El hombre se acuclilló al lado del fallecido y se dispuso a darle la vuelta. Los tres dieron un respingo al unísono e instintivamente se llevaron la mano derecha a la boca. ¿Dónde está el rostro?, parecían preguntarse mientras se miraban perplejos. “Esto no tiene sentido”, dijo con un hilo de voz el forense. “¿Cómo han podido arrancarle la cara de esa manera?”, preguntó el fotógrafo con el semblante lívido. “En mis veinte años de servicio jamás había visto algo así”, aseguró el comisario.
La puerta no estaba forzada y cada objeto de la casa permanecía en su sitio.

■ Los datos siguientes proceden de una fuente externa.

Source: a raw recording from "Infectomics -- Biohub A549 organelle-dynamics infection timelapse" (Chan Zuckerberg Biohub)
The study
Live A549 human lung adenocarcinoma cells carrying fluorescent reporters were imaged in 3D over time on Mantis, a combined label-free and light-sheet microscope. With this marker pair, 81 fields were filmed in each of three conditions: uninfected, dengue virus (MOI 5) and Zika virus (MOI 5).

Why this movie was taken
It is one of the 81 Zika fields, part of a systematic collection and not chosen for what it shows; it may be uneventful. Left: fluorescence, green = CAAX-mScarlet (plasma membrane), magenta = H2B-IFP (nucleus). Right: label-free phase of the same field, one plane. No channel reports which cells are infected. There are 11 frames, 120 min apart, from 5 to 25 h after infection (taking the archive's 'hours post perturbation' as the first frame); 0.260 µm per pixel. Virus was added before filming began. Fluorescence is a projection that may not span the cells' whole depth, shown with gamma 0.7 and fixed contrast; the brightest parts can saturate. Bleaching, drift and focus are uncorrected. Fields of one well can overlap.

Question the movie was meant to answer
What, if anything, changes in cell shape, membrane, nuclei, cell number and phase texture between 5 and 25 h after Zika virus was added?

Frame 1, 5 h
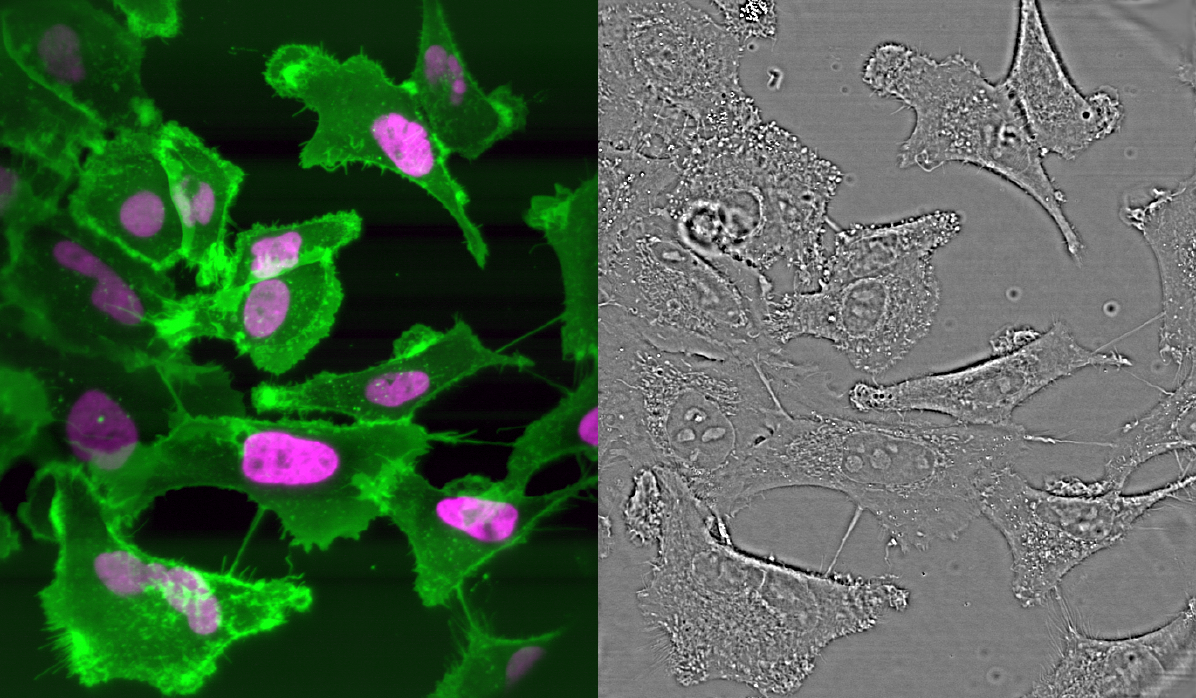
These are A549 lung carcinoma cells, an epithelial line that spreads, crawls and divides on the substrate. CAAX-mScarlet is anchored by its lipid tail to the inner face of the plasma membrane, so it traces ruffles, protrusions and some internalised membrane. H2B-IFP sits in nucleosomes and reports chromatin. In other work, Zika enters by endocytosis and copies its RNA in pockets of remodelled ER near the nucleus; in A549 cells at MOI 1, viral replication and translation surged at 12 to 16 h and titre rose sharply from 16 h (PMC8265652). The film therefore asks whether that hidden cycle alters cell shape, chromatin, survival or cytoplasmic texture.

At 5 h the cells look healthy and motile. They are well spread, with brightly labelled ruffles at their edges, fine filopodia and retraction fibres, and thin membrane strands bridging some gaps. Small CAAX puncta inside are probably endosomes; one bright spot lies on the mid-left nucleus. All visible nuclei appear to be in interphase, with nucleoli that exclude H2B and stand out in phase. Most are smooth ovals, but the large lower cell has a paired or strongly lobed nucleus and an elongated one at the left has a waist; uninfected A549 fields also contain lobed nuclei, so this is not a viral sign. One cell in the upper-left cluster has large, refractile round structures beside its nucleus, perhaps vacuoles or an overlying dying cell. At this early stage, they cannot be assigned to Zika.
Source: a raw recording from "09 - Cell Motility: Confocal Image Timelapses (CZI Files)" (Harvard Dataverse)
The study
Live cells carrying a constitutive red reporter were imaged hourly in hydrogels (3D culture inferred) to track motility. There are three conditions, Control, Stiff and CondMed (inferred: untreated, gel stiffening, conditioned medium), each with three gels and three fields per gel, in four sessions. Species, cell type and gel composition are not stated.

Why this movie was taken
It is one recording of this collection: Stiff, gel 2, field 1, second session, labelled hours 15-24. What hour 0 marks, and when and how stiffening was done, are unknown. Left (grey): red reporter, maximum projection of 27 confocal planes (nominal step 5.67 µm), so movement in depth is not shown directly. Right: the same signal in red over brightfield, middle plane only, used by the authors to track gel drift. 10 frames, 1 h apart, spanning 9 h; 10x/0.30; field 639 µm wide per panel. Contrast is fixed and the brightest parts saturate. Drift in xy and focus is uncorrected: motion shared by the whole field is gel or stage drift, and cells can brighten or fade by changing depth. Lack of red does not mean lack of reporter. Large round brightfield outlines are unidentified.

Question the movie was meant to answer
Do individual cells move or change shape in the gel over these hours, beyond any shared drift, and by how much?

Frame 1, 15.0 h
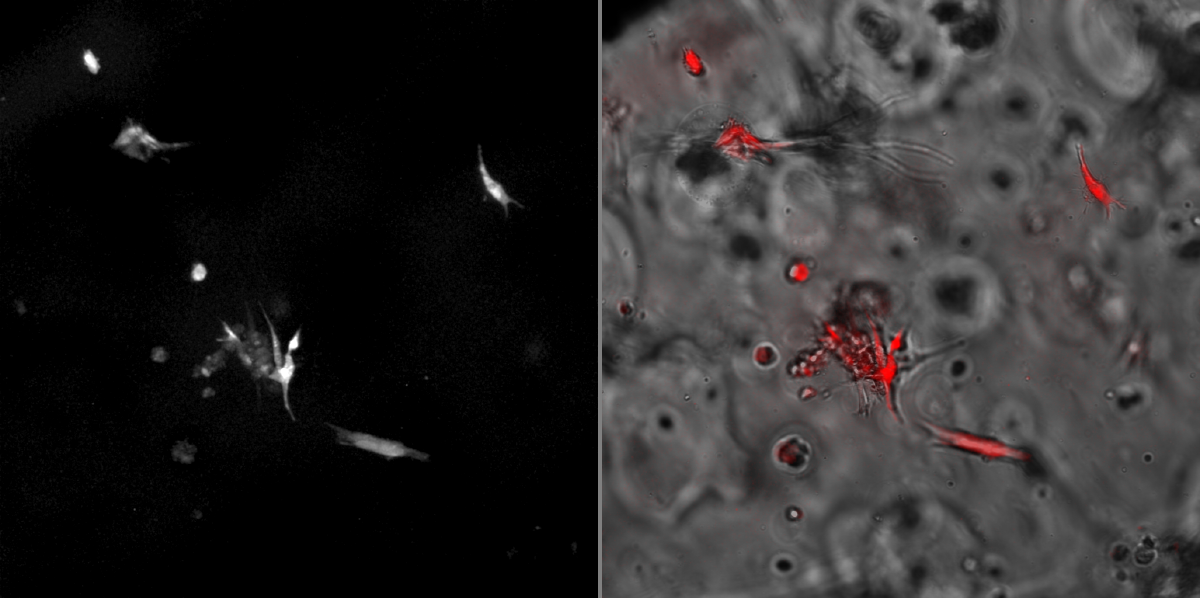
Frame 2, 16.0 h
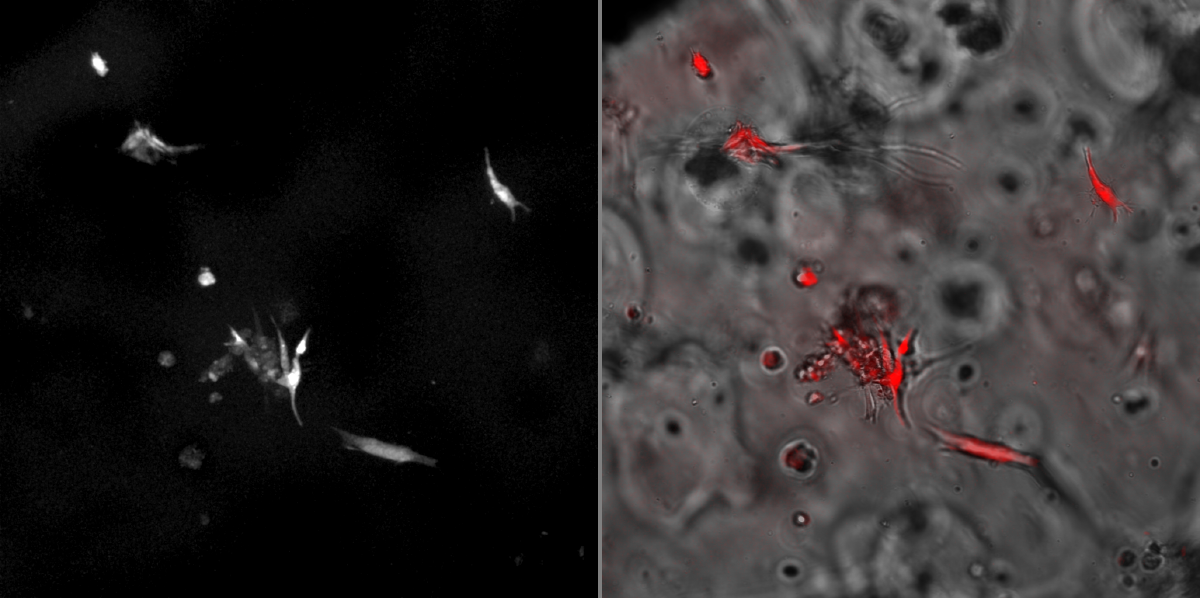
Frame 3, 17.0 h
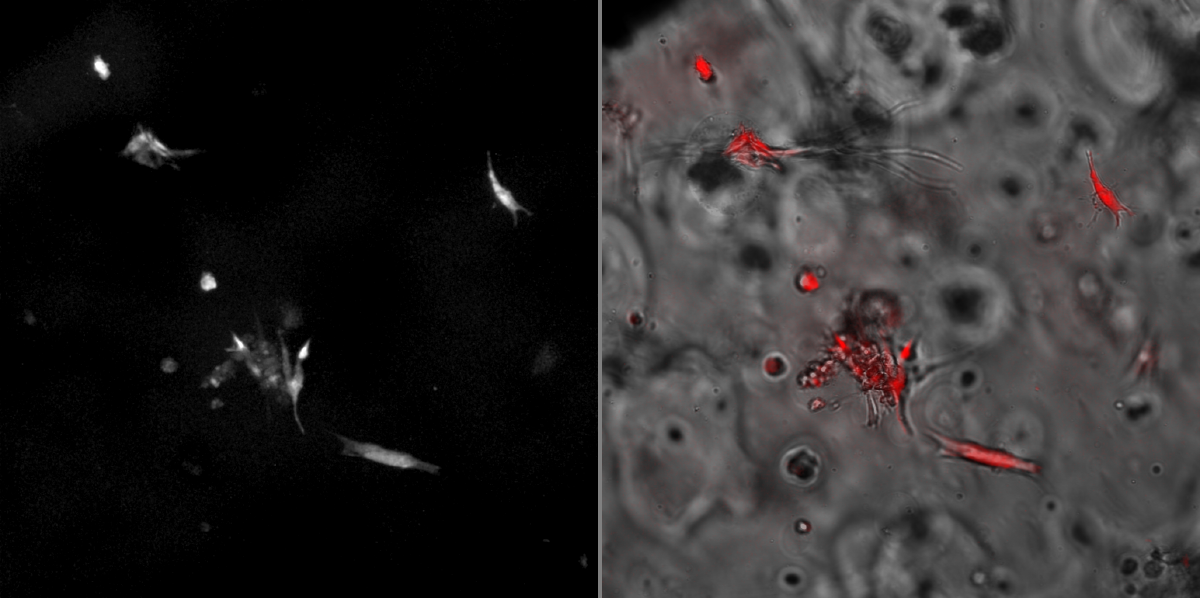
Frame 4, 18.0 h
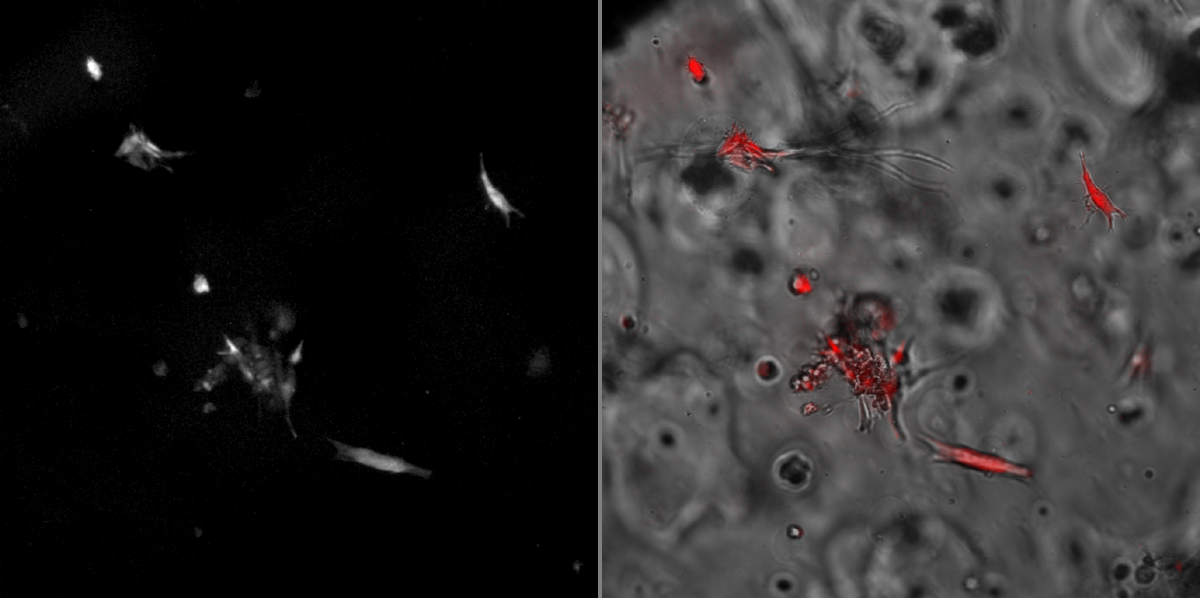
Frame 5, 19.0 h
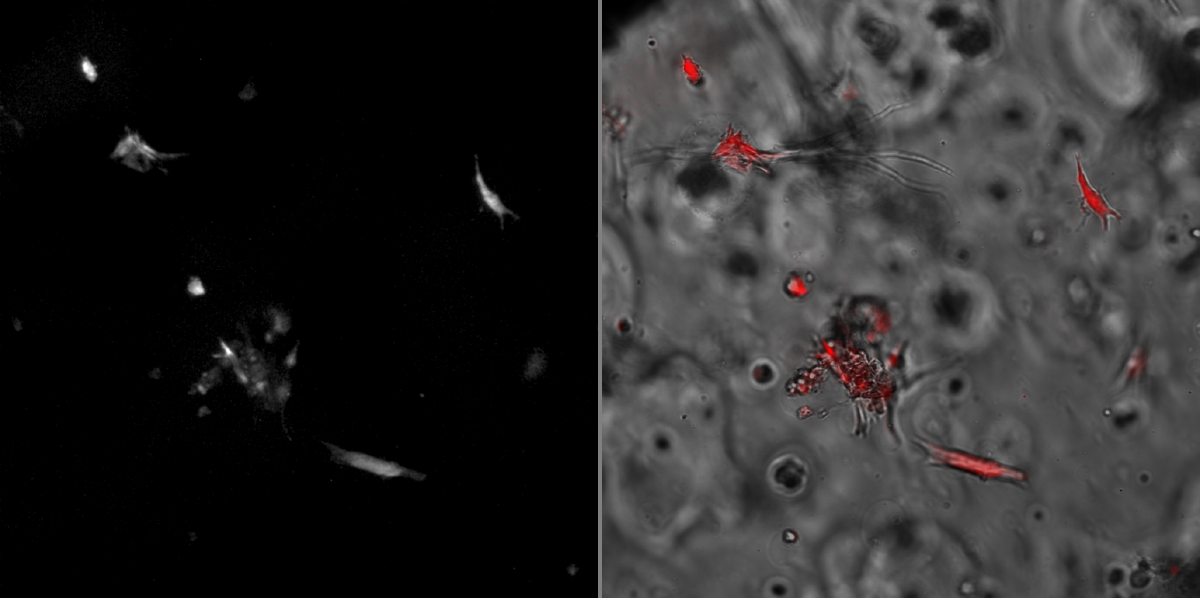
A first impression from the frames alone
The gel stretches mainly along one direction and then settles. Measured in the notes: features spread by about 4 per cent along one direction, nearly all by 21 h, with lower features moving about 34 µm and upper ones about 18 µm. The other two stiff gels examined also expanded by 2-3 per cent, while the control and conditioned-medium fields examined changed by less than 1 per cent. Inference: swelling, stress relaxation, uneven detachment from the dish or ongoing network reaction could cause it. Cells may thus experience slow strain as well as stiffness, which would confound the comparison.

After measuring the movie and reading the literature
Stiff gels slowly stretch while being filmed
In one field from each of three "Stiff" gels the material grew sideways by up to about 4% over nine hours and carried its cells along, while fields from two control gels did not, so some apparent cell movement in these stiff-gel fields is the gel itself deforming.

What cannot be tested comes first: gel thickness, attachment, modulus, stiffening time and cell-free Stiff gels are missing, so the cause is inferred. With three Stiff and two Control gels, one field each, the link to condition is suggestive (exact p no better than 0.1).

Cells in a hydrogel are carried by whatever the gel does. The first reader proposed that this gel stretches about 4% along one direction and then settles. In this field that is confirmed. Brightfield tracking from 15 to 24 h gives +4.0% along an axis 6 degrees from image-vertical and -0.2% across it (95% 3.75-4.17% vertical). It reaches 3.8% by 21 h and stops near 4.0%. Five red cells in the fluorescence panel give 4.6%, though this depends on one cell for its horizontal lever. Patches away from red cells, and sharp and blurred patches separately, agree. Known artificial warps are recovered.

Expansion appears in 3 of 3 Stiff fields (3.7/1.3% and 3.1/1.7% in the others) and 0 of 2 Control fields, which shrink 0.4-0.7% vertically. Only 2 of 3 Stiff fields have a clear preferred direction, and only this one is nearly one-directional; gel 3 is uneven and its axis depends on the method. The conditioned-medium field does not expand but is too poorly tracked for a value, so the reader's '<1%' is not confirmed there.

Projection cannot have produced it: the main measurement uses a single brightfield plane, although that plane can change depth as the gel moves. Magnification change should be equal in both directions. Tilt would need about 16 degrees; the bottom softens slightly more than the top, far less than expected, but depth was not measured directly. Swelling, or release of swelling stress, under uneven constraint fits best. More crosslinking usually lowers swelling (PMC6473751), so the chemistry is unexplained.

The practical consequence is computed, not shown in the authors' analysis. After one rigid drift correction, a passive object would still appear to move 6.5 um on average and up to 14 um over nine hours in this field (7.4/16 and 6.6/14 um in the other two Stiff fields), against 0.6-1.1 um on average in the two controls. The five red cells retain 1.2-9.8 um after rigid but 1.3-3.3 um after affine correction. A rigid correction would therefore inflate motion in these Stiff fields.

That swelling covaries with stiffness, confounds it and orients cells is published (PMC9036035). What is left as new is the live strain course in a motility recording. No cell response to the strain was tested.

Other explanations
(1) Magnification change with focus or heating: would be equal in x and y; main shows 4.0 versus -0.2%, controls do not expand. <3% for the main field; a small isotropic part in gels 1 and 3, where focus did change in gel 1, is not excluded. (2) Scanner y-calibration drift: may explain the shared control shrinkage (0.2-0.3% in the first hour, then -0.3 to -0.7%); wrong sign and several times too small. <2%. (3) Static lens distortion crossed by a drifting field: main moved only about 26 um, too little for 4%; in gel 3, which moved 132 um, it could contribute. <2% main, perhaps 10% as contributor in gel 3. (4) Tilt or buckling: 4% needs about 16 deg of flattening, about 180 um across the field (geometry). Fine contrast changed by log2 -0.13 at the top and -0.41 at the bottom; synthetic blur of only 1 px gives -0.45, so the bottom did soften slightly, but far less than such a height change should cause. Direct z data were not available. About 5%. (5) Shear/parallax between depths: sharp and blurred patches give the same strain and shift; neighbours nevertheless differ by a median 1.2 px against 0.3-0.6 px in controls, so some depth-dependent motion may be present. <5% as main cause. (6) Cells pulling: cell-free patches agree, though brightfield cells without red were not all masked; pulling should shorten the field. <3%. (7) Drift during scanning: negligible at a few um per hour. (8) Stress relaxation, detachment or continuing reaction versus swelling: not separable.

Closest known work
Nearest: PMC9036035 (opened, passages): Long et al. state that swelling covaries with stiffness in commonly used synthetic gels and confounds stiffness comparisons, and show cells elongating along the swelling axis set by rigid boundaries. Same: directional swelling as a confound of stiffness. Differs, and what is left as new: an hour-by-hour strain field in a live motility recording and its size relative to cell tracking error; they measured swelling ratios and cell shape after 3 days. PMC9364318 (opened, passages): swelling-mediated tensile strain aligns cells at dentin; calls for particle-tracking strain maps; strain there is modelled. PMC6473751 (opened, passages): enzyme-stiffened PEG gels swell LESS after stiffening (volumetric ratio about 36 to 12), with about 3 h diffusion plus 3 h reaction; similar timescale, opposite volume change. PMC4764908 (opened, only reference-list matches for swelling): in situ stiffening, no relevant text seen. PMC10555834 (abstract only): deformation mapping in expansion microscopy gels.

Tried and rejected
Tested and rejected as the main cause in this field: isotropic magnification, common scanner drift, depth parallax (sharp versus blurred patches), cell traction (cell-free refit), tracker bias (synthetic warps). Tilt is made unlikely by contrast only, not by z data. Simple exponential kinetics gave 5.2, 5.7 and 1.7 h, but the first two curves are sigmoidal, so no common time constant is claimed. CondMed strain over 3 h intervals is unreliable (residuals 1.9-3 px, moving and refocusing structures). In Stiff gel 3 the top of the field is poorly tracked because about 130 um of drift carries it out of view. Still points are long linear extrapolations and only indicative.

Sobre el sofá unas revistas de moda de los años cincuenta y unos retazos de tela de algodón de varios colores miraban con desdén a los intrusos.
Unos leves toques sobresaltaron a los tres hombres que no dejaban de analizar el cadáver buscando una respuesta plausible. Dos fornidos operarios de la funeraria Suárez e Hijos irrumpieron en el salón y se dispusieron a colocar el cuerpo dentro de una bolsa de plástico. Al levantarlo se miraron asombrados pues fue como alzar una pluma de gallina.
Dicen que el fotógrafo fue el último en salir. Desde el umbral de la puerta echó una última ojeada a la habitación. Una extraña escultura colocada sobre la estantería lo observaba con sus ojos de vidrio. Le pareció que por la boca entreabierta se asomaban unos grandes colmillos manchados de rojo. Parpadeó nerviosamente y estuvo a punto de decir algo, pero pensó que ya tenía suficiente con lo que había visto. Lo mejor era marcharse cuanto antes de aquel lugar que le ponía los pelos de punta. Al escuchar el portazo, el gato de tres patas dio un salto y fue a acurrucarse en el sofá, encima de los retales.
Creo que otra vez sufriré mal de estómago. Menos mal que tengo Flatoril a mano. No quiero volver a escuchar las quejas de mi compañero de habitáculo. Espero mantener a raya mi jaqueca crónica para contarles un nuevo relato que seguro pondrá los pelos de punta al mismísimo Edgar Allan Poe.